MacLeod Finds Home in Ring of Honor
Posted: April 18, 2012
Before the spotlight shined on John MacLeod at halftime of Wednesday night’s game at US Airways Center, a more intimate collection of MacLeod’s friends, family and former players gathered at a downtown Phoenix restaurant.
It was a reunion to start the evening, in honor of the coach who was about to enter the Phoenix Suns’ Ring of Honor.
Everybody surrounding MacLeod was looking forward to the halftime moment when his name and image would be unveiled in the rafters, amongst the other 12 members.
But as his former players greeted their coach, it became apparent that this moment was also special.
The talk wasn’t of his 707 career victories, or the 579 he had with the Suns. It wasn’t about eight consecutive playoff appearances from 1977 to 1985.
No, a smile never left his face because his players, some fellow Ring of Honor members, shared stories and congratulations. There was Paul Westphal, then Dick Van Arsdale, Walter Davis, Gar Heard and Alvan Adams, and all shared a story and a laugh with their former coach.
“That to me was what was so nice,” MacLeod said. “I loved seeing those guys, and they mean a lot to me.”
When it was time for the moment to finally arrive, John took his seat at center court with his wife, Carol, at his side – just as she had been during his career and through 38 years of marriage. MacLeod’s son, Matt, and his daughter, Kathleen, were on the court, as well.
The lights dimmed, and the first highlight shown was of Heard draining “The Shot Heard ‘Round the World” in Game 5 of the 1976 NBA Finals against the Boston Celtics to force triple overtime.
The Suns lost that game and the series to the Celtics, but “The Shot” was the signature moment of those Suns teams that first found success in the 1970s and early ‘80s.
Longtime announcer Al McCoy hosted the halftime ceremony and shared his memories of MacLeod’s career with the Suns. Westphal and Adams then spoke before the Ring of Honor members were introduced.
The spotlight then shined on the rafters where the space now dedicated to the team’s winningest coach was unveiled.
But for all the excitement through the course of MacLeod’s evening, his family firmly believed that it was the recognition of what their husband and father meant to the Suns organization and the community of Phoenix that mattered most.

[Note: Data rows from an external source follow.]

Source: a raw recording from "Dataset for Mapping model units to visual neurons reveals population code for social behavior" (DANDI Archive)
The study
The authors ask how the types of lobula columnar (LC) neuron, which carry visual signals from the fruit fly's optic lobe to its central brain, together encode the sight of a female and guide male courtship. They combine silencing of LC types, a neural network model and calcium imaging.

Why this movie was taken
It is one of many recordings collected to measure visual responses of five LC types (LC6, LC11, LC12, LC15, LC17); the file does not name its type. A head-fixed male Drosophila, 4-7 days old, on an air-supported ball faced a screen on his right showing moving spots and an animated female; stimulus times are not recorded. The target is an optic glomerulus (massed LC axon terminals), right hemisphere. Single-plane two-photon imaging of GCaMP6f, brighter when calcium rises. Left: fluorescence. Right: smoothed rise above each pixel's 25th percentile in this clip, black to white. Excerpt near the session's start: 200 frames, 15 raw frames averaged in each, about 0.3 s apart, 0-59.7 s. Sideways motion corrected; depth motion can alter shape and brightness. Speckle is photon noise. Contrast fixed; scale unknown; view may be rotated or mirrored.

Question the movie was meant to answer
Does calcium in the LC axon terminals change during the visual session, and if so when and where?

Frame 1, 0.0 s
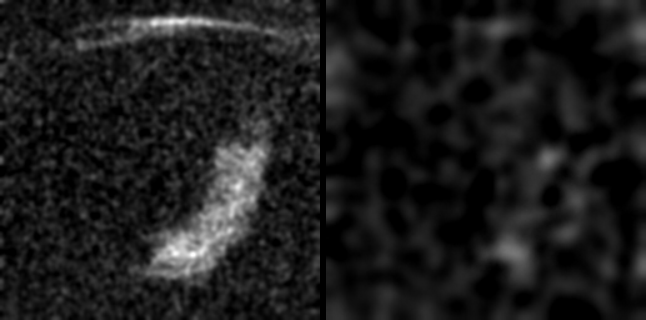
The curved band is an optic glomerulus, where the axons of one LC type converge and release transmitter onto central-brain neurons. Each LC cell spreads its dendrites over a small patch of the lobula and so samples one part of visual space. In most LC types studied elsewhere, the axons largely lose that map as they intermingle in the glomerulus, so the summed signal says more about which feature appeared than where. When a preferred feature excites the dendrites, depolarization reaches the terminals, voltage-gated calcium channels open, and calcium both drives release and brightens GCaMP6f. The experiment asks whether moving spots or an animated female engage these terminals; single boutons are not resolved here.

At the start, the terminals appear close to rest. GCaMP6f outlines the whole glomerulus, but this brightness mixes indicator amount with resting calcium, so the brighter end need not be more active. The rise map shows only faint patches, mainly at that end and near the opposite one, hardly stronger than fluctuations outside the glomerulus. They could be slight spontaneous activity, but photon noise is as likely. The thin arc away from the glomerulus is probably autofluorescent tissue at the brain's surface, a useful control for motion.

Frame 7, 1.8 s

“It’s great to move forward from tonight knowing that this provided more of a legacy for him,” Matt MacLeod said. “This will be something for his grandchildren to always know that their grandfather, or great-grandfather, was a success as a person and in his profession.”
A lifetime of memories had been built around the game of basketball for the MacLeod family, and a lot of those memories came from their time in Phoenix.
Matt also played for John at Notre Dame for a couple of seasons. John’s daughter, Kathleen, recently coached girls junior varsity and freshman basketball at Xavier College Preparatory.
“I retired because I have my children now,” Kathleen said. “But when I was coaching it was always the greatest treat for me that at halftime of the games I coached, when the girls would run into the locker room, I would run up to the stands to get all the adjustments from my dad. Then I would go back in, make the adjustments and, in the second half, miraculously, the team would be better.”
Even one more coaching request from the Suns came in.
When Managing Partner Robert Sarver spoke about MacLeod to the close-knit group that had gathered for the pregame ceremony, he couldn’t help but ask the former tactician for a little help before Wednesday night’s game with the Oklahoma City Thunder.
“We have a really big game tonight, too, so we may need to use you in the locker room,” Sarver said. “We might need you to draw up one of those plays you ran so often.”